#### Exercise input
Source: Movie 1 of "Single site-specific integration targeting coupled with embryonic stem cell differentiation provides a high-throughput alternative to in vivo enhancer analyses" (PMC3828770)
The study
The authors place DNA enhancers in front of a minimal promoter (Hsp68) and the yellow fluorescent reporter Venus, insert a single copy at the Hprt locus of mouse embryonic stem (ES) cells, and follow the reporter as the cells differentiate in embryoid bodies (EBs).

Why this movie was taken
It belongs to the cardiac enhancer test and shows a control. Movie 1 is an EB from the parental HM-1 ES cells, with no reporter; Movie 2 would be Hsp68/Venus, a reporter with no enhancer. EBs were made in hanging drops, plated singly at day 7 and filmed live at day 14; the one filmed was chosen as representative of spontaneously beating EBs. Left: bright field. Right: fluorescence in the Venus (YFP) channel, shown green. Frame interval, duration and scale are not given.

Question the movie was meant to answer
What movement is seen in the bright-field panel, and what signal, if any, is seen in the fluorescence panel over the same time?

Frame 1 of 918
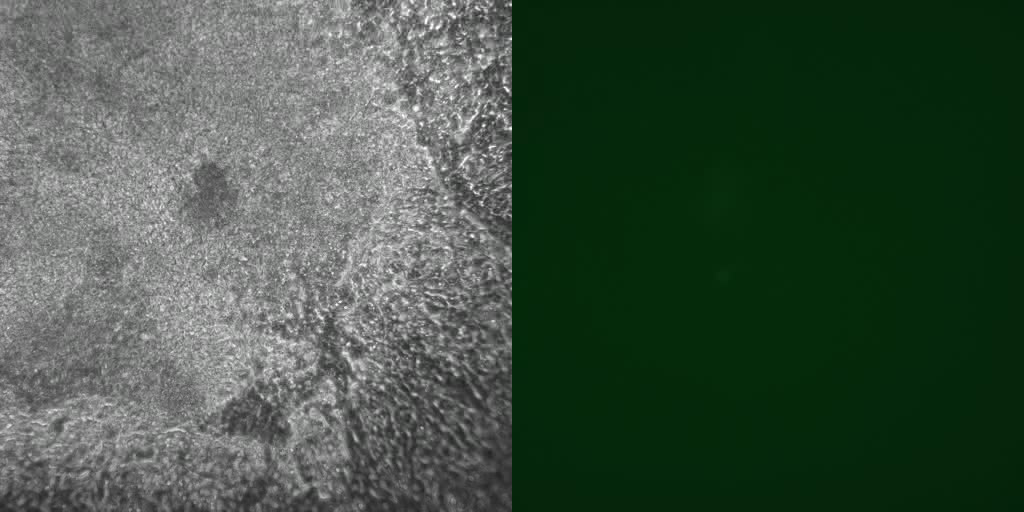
The embryoid body (EB) is a mixed tissue that mouse ES cells built for themselves, first as a hanging-drop aggregate and then, after plating at day 7, as a spreading outgrowth. By day 14 such EBs usually contain derivatives of all three germ layers, including immature cardiomyocytes. These cells fire spontaneously; each action potential lets in calcium, sarcomeres shorten, and gap junctions pass the excitation on, so a patch contracts together and tugs on non-muscle neighbours.

The experiment asks whether beating tissue gives any Venus-channel signal without an enhancer. Parental HM-1 cells have no Venus gene, so any light would be autofluorescence or background; enhancerless Hsp68/Venus cells would instead reveal leakiness of the minimal promoter.

Here the culture is already dense and heterogeneous: a fine-grained, closely packed sheet meets coarser tissue whose elongated, refractile cells run roughly parallel, with compact dark clumps probably marking thicker cell piles. Alignment alone cannot identify muscle, since fibroblast-like cells also align, and one frame cannot show beating. The Venus channel holds only a dim, nearly uniform background with two very faint smudges, one coinciding with a dark clump in the sheet. Autofluorescence from dense or dying cells is the likeliest source, and no distinct Venus-positive population is evident.

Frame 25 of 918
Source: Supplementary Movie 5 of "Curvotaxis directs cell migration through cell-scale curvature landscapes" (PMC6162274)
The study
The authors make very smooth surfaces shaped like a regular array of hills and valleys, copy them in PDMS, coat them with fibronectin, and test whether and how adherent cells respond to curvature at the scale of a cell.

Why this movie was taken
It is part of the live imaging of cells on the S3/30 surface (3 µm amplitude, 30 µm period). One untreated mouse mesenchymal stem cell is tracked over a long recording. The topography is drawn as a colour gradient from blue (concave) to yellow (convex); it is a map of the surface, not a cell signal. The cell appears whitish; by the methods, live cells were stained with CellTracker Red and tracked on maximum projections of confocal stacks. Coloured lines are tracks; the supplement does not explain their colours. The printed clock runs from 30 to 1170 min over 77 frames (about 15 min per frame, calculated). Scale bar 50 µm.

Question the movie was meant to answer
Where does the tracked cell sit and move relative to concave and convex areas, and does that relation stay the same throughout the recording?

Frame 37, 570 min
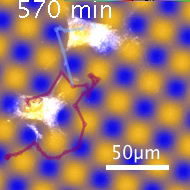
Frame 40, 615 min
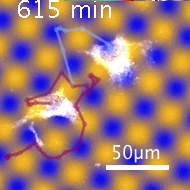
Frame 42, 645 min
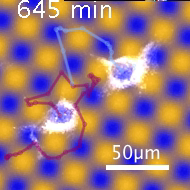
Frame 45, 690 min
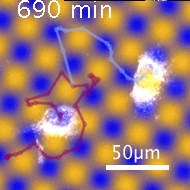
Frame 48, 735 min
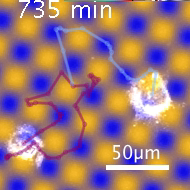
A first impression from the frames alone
A detached tail piece behaves like a long-lived, shape-changing cytoplast. Frames: the tail thread still reaches the lower daughter at 510 min. At 540 min its distal part widens into a small lamella-like patch. At 570 and 615 min it is a curved piece with no visible connection to either daughter. It stays CellTracker-bright to 1170 min, about 10 h, while bending into a crescent, elongating, shifting off the valley edge, shortening to a compact clump and changing outline again late. Passive debris would be expected to keep its shape or fade. Established: anucleate fragments of other cells can stay alive and crawl. Inference: this is a sealed fragment that keeps some actin and adhesion dynamics, released soon after division. The notes treat it only as a static remnant or possible guide.

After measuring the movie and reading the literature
A shed cell tail keeps changing for hours
In one stem cell, a small piece of tail left behind around division kept its dye, changed shape and shifted a few micrometres while no cell body visibly touched it, but whether it was alive was not tested and daughter cells touched it before and after.

The decisive tests of the cytoplast idea, for membrane sealing, actin, viability and DNA, cannot be run on this one-dye, 15 min movie. What follows rests on one piece from one cell.

A mouse mesenchymal stem cell divides near 500 min and leaves a bright scrap of tail. The scrap and its shape changes are real; its proposed ten hours of isolation are not. The tail lost visible continuity with the mother at about 300-315 min, well before division. Two fragments then came into line by 420 min, and the thread reached the rounded cell at 480-495 min. After division the piece widened and separated, but the same daughter crept back over it at 720-735 min. Summed dye was about twice as high afterwards at all five thresholds (mean 36 to 70 at the middle one). Early values are lowered by fragmentation, yet added material is quite possible.

The best evidence is 780-900 min, nine frames, when the nearest detected cell, including one clipped by the frame edge, is 10-24.5 um away. Dye sum and area stay level. The piece lengthens from aspect ratio 1.9 to 4.5 and shortens to 2.0, with the same rise and fall at five of five thresholds, grows a side lobe, and moves 6-9 um in an hour. The map does not drift. The compaction at 930-945 min is weaker evidence, since the other daughter is then about 4-5 um away.

One control speaks only weakly for this. In Movie 3's rendering the piece moves at most 5.0 px, against 0.3-3.8 px for six static specks, and a thin speck overlaps it in aspect ratio. The outline comparison favours real change, but against a single smaller speck.

Two other tail remnants in Movie 3 also rearrange; their displacements may include jumps between beads, so I give no frequency. Movie 3 contains the same cell, so it does not repeat the main piece. Movies 6 and 7 are too short and coarse to count.

I favour an active retraction-derived fragment at about 55%, with passive recoil or tugging at 30%. Activity is inferred from shape.

The source paper's searched passages and Figs 2-5 and 7 do not mention or plot it. Blebbisomes, motile pieces left attached after retraction and also made by mouse embryonic fibroblasts, are the nearest known case; MSC retraction-fibre remnants containing actin are another. Only the apparent joining, re-contact and second shedding around one division may be new, and that is unproven.

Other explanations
(a) Passive elastic recoil or tugging through invisible threads: 30%. For: dim links before 540 min; compaction and late shifts with a daughter near. Against: lengthening, lobe growth and shortening over 2 h is not simple recoil, and no thread is seen in 780-900 min.

(b) Late piece contains substantial fresh material from daughter 27, shed at 720-750 min: 50%, compatible with the best explanation. For: about twofold dye sum at all thresholds. Against: the piece is visible in place through the overlap; early sums are lowered by fragmentation and contact frames.

(c) Drift, focus or display artefact: under 5%. For: near-saturated display late. Against: drift 0.1 px or less, maximum projection, specks in place.

(d) Inert debris or an ordinary migrasome: 10%. For: weak Movie 3 control. Against: rise and fall of shape, and up to about 22 um long versus 0.5-3 um for migrasomes.

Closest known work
NEAREST: PMC11906356 (opened by passages), blebbisomes. Same: a part of the cell left attached after one retraction, joined by a nanotube that is severed; no definable nucleus; motile; about 10, up to 20 um; also from mouse embryonic fibroblasts. Differs: continuous blebbing, which cannot be tested here; ours comes from a thin tail around division and is revisited by daughters.

PMC9926842 (opened by passages): human MSCs on fibronectin leave retraction fibres with migrasomes that detach and contain actin and tubulin. Differs: up to 3 um, rounded.

PMC11081009 (opened by passages): proposes 'released cell fragments' for such remnants, citing Mayer et al. 2004 (not opened).

PMC5206284 (abstract only): model of lamellipodial fragments switching between stationary and moving states.

LEFT AS NEW: only the apparent order of joining, re-contact and second shedding around one division.

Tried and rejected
Area before 750 min as growth: rejected, the piece splits and touches cells. First nearest-cell distance: replaced, it missed the clipped cell; the corrected gap is in a check and narrows the contact-free window to 780-900 min. Aspect ratio in Movie 3 as a discriminator: failed, a thin static speck overlaps. Fragment displacement in Movie 3: unreliable because of bead switching. Size-matched inert control: not available; the large static patch near (818,686) was compared only by eye. Automatic fragment count: contaminated by track nodes and the scale bar. Movie 3 micrometre lengths: not used, because its scale bar disagrees with Movie 5.
########
- **Assignment**
Look over the data above and show each line that contains "tracked".

- **Answer**
It is part of the live imaging of cells on the S3/30 surface (3 µm amplitude, 30 µm period). One untreated mouse mesenchymal stem cell is tracked over a long recording. The topography is drawn as a colour gradient from blue (concave) to yellow (convex); it is a map of the surface, not a cell signal. The cell appears whitish; by the methods, live cells were stained with CellTracker Red and tracked on maximum projections of confocal stacks. Coloured lines are tracks; the supplement does not explain their colours. The printed clock runs from 30 to 1170 min over 77 frames (about 15 min per frame, calculated). Scale bar 50 µm.
Where does the tracked cell sit and move relative to concave and convex areas, and does that relation stay the same throughout the recording?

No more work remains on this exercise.